The last section was an oversimplification. Grim Dawn has “challenge layers” that affect affix combo chances, making rare affixes generally more likely. These are areas with mutators, like roguelike dungeons and SR, or East Marsh. These challenge layers have their own modifiers, defined in records/game/challengelayers/. So we need to consider where Moosi’s Pauldrons are dropping. If we kill Moosi inside the Steps of Torment roguelike dungeon, the chances of rare/rare affix combo increases to 0.63%.
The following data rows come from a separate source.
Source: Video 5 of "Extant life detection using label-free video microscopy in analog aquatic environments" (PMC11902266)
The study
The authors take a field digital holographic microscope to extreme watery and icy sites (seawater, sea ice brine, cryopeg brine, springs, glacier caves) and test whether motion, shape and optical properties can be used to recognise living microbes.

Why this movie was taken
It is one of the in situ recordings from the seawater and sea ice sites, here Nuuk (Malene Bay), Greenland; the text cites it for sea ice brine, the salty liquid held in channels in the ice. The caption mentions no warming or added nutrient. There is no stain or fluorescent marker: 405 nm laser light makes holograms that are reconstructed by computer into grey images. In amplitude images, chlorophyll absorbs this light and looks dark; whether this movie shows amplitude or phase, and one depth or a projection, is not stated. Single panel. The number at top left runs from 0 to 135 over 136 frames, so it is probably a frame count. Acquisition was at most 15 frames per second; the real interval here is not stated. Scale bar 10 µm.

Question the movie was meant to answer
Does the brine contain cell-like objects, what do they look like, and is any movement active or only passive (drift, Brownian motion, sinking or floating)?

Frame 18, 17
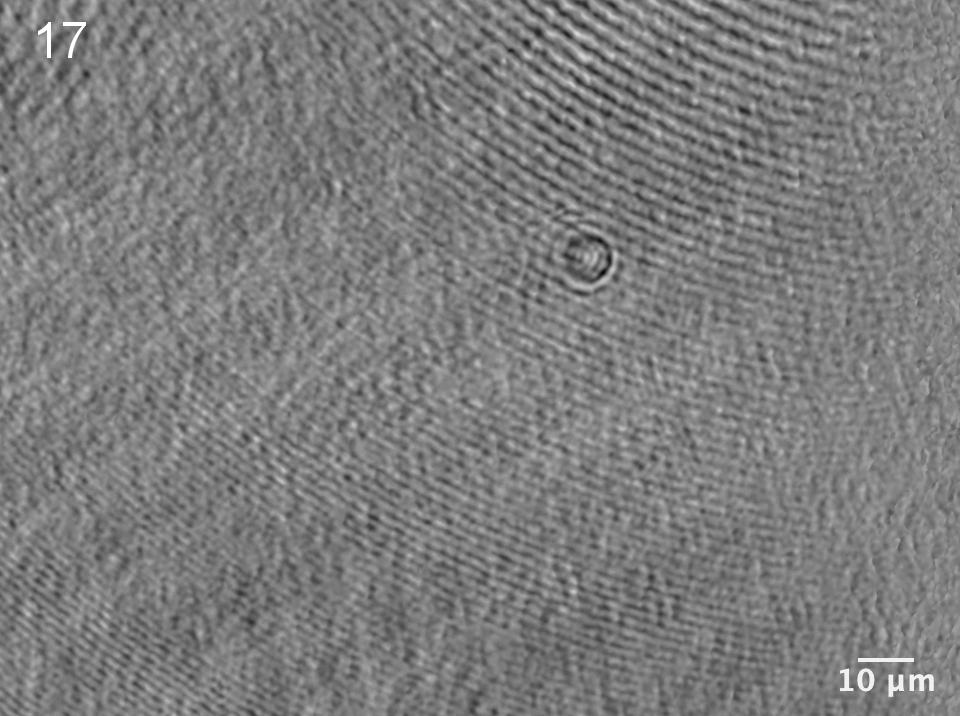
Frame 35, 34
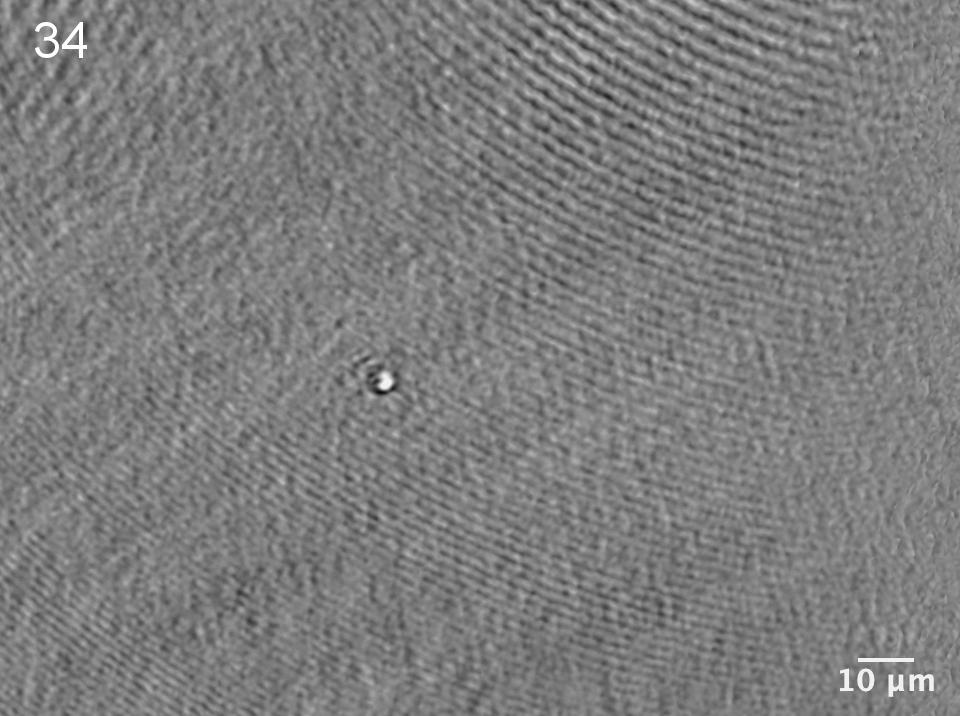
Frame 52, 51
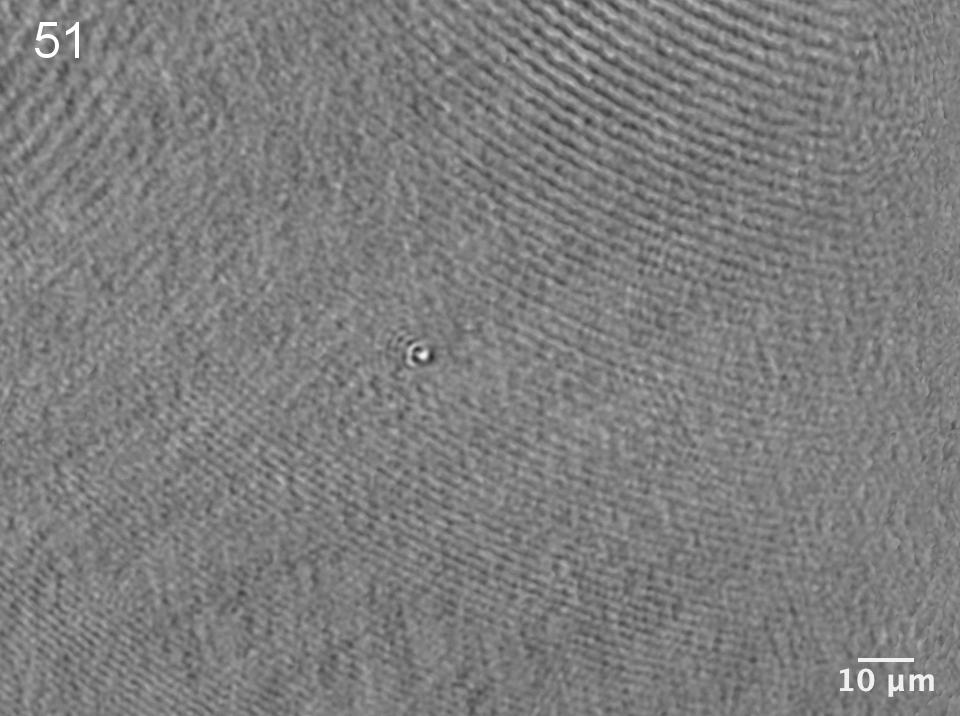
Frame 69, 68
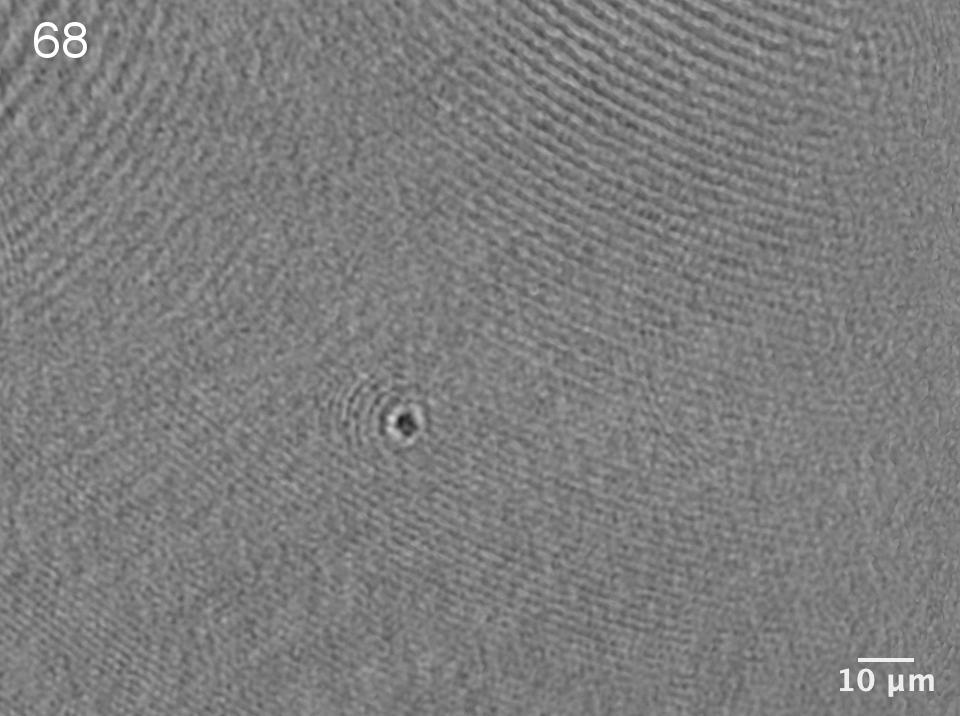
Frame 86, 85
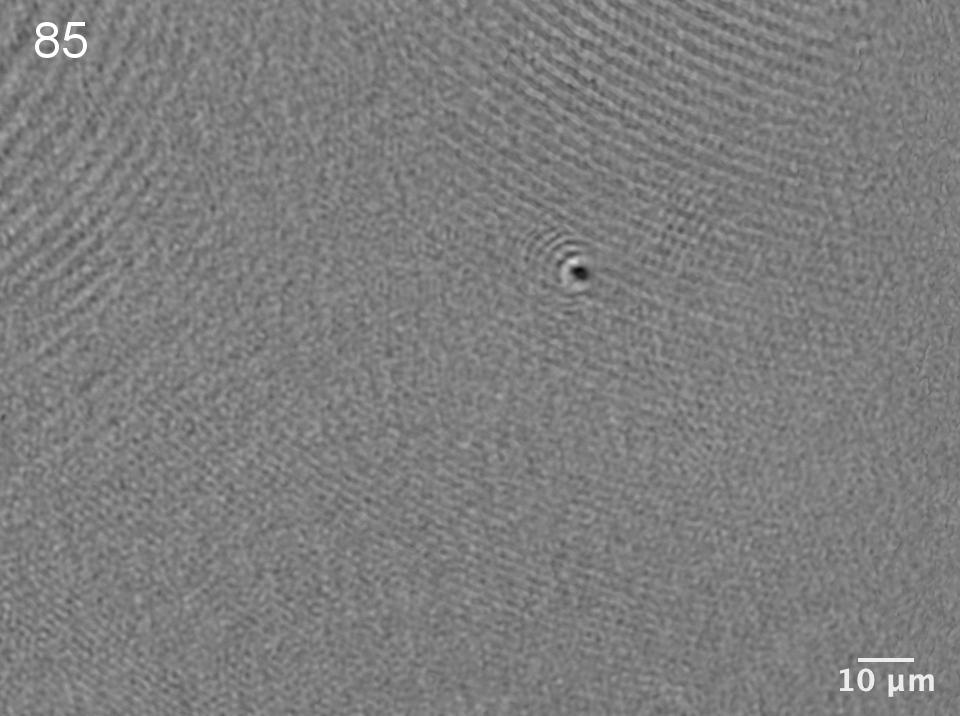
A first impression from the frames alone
Run lengths alternate between long and short, as if the cell has a long 'forward' and a short 'backing-up' mode. Seen (rough positions from the contact sheets plus the turn times in the notes): straight-line run lengths between reversals are about 55 µm (clock 14-40), 19 (40-48), 16 (48-66), 65 (66-96), 14 (96-102), 35 (102-115), 10 (115-122) and at least 50 (122-135, cut by the field edge). From clock 66 they go strictly long, short, long, short, long. The notes count reversals but do not see this order. Known: in many singly flagellated bacteria and some flagellates, forward and reverse swimming can differ in duration. Inference: short backing runs may only re-aim the cell, giving net migration instead of local shuttling. Caveats: few runs, lost and repeated frames, and hidden depth motion.

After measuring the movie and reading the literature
Ice-brine cell: long runs, short runs, hidden depth
One cell in Greenland sea ice brine swims in straight runs that, once its movement in depth is estimated and one missed bend is counted as a turn, go long-short-long-short through 9 of 9 runs; this rests on a turn chosen afterwards, on one cell, and was not seen in three cells from other movies.

The evidence against comes first. In the flat image this cell's runs do not strictly alternate. The reader's lengths are right, 58.6, 21.5, 17.7, 62.0, 14.1, 34.0, 14.6 and at least 49.8 µm, but two short runs follow each other and the order is not significant (p = 0.087 for lengths, 0.35 for durations). None of three turning cells tracked in other movies shows the pattern.

Depth changes the picture. The cell is mostly out of focus, and its rings report how far; the method was tested on synthetic discs in the real background. Between clock 47 and 66 the rings shrink, the centre flips from bright to dark, and the rings grow again. The cell was diving: this 'short' run is about 52 µm long in 3D. Its unusual slowness also disappears. So one of four short runs was a projection effect, as the reader feared; the other three remain short.

With the eight obvious turns, alternation still fails in 3D, because 52 µm is followed by 62 µm. But that 62 µm run is not straight. It holds by far the largest kink of the long runs, at clock 80. If this is a turn, the 3D lengths are 67, 24, 52, 39, 54, 15, 46, 17 and 51 µm: 9 of 9 alternate. This survives either depth estimate, a crossing of focus at 80, and 91% of jittered tracks. The nominal chance is 4.4%, but the turn was chosen after seeing the data, and counting two smaller bends breaks the order.

Turn angles hint at the same thing. The turns ending three short runs are oblique in 3D (98-127 degrees); five others are near-reversals (148-170). The split is fragile: it survives only 49% of jittered tracks, and one sign choice for depth near focus undoes it.

Asymmetric run-reverse-flick, with short backing runs and an oblique turn, is known in Vibrio cholerae. In S3, a small seawater cell turns by 97, 177, 105, 179 and 86 degrees, so oblique and full turns do alternate there, but its backing runs, labelled by angle, are not shorter.

Seen: the turns, the lengths and the dive. Inferred: forward and backward modes. Untested: flagellum, cause, benefit, identity. The paper reports only one swimming large microbe here and run-reverse in general; run order was not found. I give the two-mode reading about 35-40% for this one cell. Time-stamped raw holograms and more cells would decide.

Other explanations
1. Ordinary run-reverse with variable lengths, order by chance and post hoc segmentation: about 50%, the strongest rival. For: no significance with the eight obvious turns, 0 of 3 other cells alternate, smaller bends at 111 and 128 break the order. Against: the 80 kink is much the largest.

2. Short runs are all steep dives: true for 1 of 4 (47-66); not for 39-47, 97-102, 115-121, estimated depth change 6-11 µm. Depth is weak near focus for 115-121.

3. Kink at 80 is a depth-folding artefact: its depth part could be, since the cell is near focus there. The centre stays dark after 80 except for frame 80 itself, unlike the flip at 54, which argues against crossing. The flat-image bend of 53-54 degrees (26 over short windows) does not depend on depth; length order survives crossing.

4. Repeated or lost frames: cannot set lengths; may distort durations near 95-99.

5. Tracker error or drift: unlikely; one smooth path and continuous ring record.

6. A eukaryotic flagellate backing up rather than a bacterium: open. The authors call it a large microbe. The bright-dark flip means darkness here does not prove chlorophyll (inference from synthetic discs).

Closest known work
Nearest: PMC8478464 (Vibrio cholerae, passages read). Asymmetric run-reverse-flick, forward runs about 3.6 times longer than backward, flick near 90 degrees, more net spread. Same as the reader's idea including the benefit; differs in organism and in 23,062 3D tracks against one cell here; it found no correlation between the durations of consecutive forward and backward runs.
PMC4659942 (3D tracking, passages read): run-reverse-flick in Vibrio alginolyticus and Pseudoalteromonas haloplanktis; says projection distorts run lengths and turn angles, as found here.
PMC4640873 (V. alginolyticus, passages read): forward and backward intervals peak near 270 and 370 ms, so no long-forward bias; lag-1 correlations 0.04-0.11.
PMC4728210 (same group, Malene Bay brine, passages read): motile eukaryotes up to about 50 µm/s and one reversal; no run-order analysis in passages read.
PMC12173485 (passages read): model of run-reverse in flow.
Picoflagellate searches gave no matching paper.
Left as new: only a possible example in an unidentified cell in sea ice brine in situ.

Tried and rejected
Strict alternation in the flat image: fails, with or without the turn at 80. Strict alternation in 3D with eight turns: fails. Also splitting at 111 and 128: alternation fails. An extra split at 20 keeps alternation (first run 11 µm) but its fit gain is no clearer than other minor bends, so it is not used. Two classes of turn angle: fragile, 49-65% under jitter. Generalising to other cells: 0 of 3. Repeated frames as cause of the lengths: rejected. All short runs as dives: rejected for 3 of 4. Depth sign within 10 µm of focus and the flat depth at 109-117: unresolved. Real frame interval unknown; at the paper's stated 15 fps, 3-4 µm per frame would be 45-60 µm/s (inference).

However, the best way to farm nemesis items these days seems to be SR runs, and it turns out that Moosi’s Pauldron’s dropped from a Boss Chest in an Endless Dungeon treasure room have exactly the same 0.52% rare/rare chance as when Moosi himself drops them in a normal zone (no mutators). So we’ll use that chance for our calculations here.

Affix Tables

Once we’ve gotten lucky enough to roll that 0.52% chance, we still have to narrow it down to a the specific affixes we’re looking for. To do that, we need to know which affix table to roll on. The loot table will have one or more rarePrefixTable and rareSuffixTable entries, each of which has both a weight and a min and max level. I assume that, if Moosilauke’s level is not between the min and max level for a table, the chance of rolling on that table is 0. So we filter those out, then generate a chance for each table equal to its weight divided by the sum of the weights for all max level tables.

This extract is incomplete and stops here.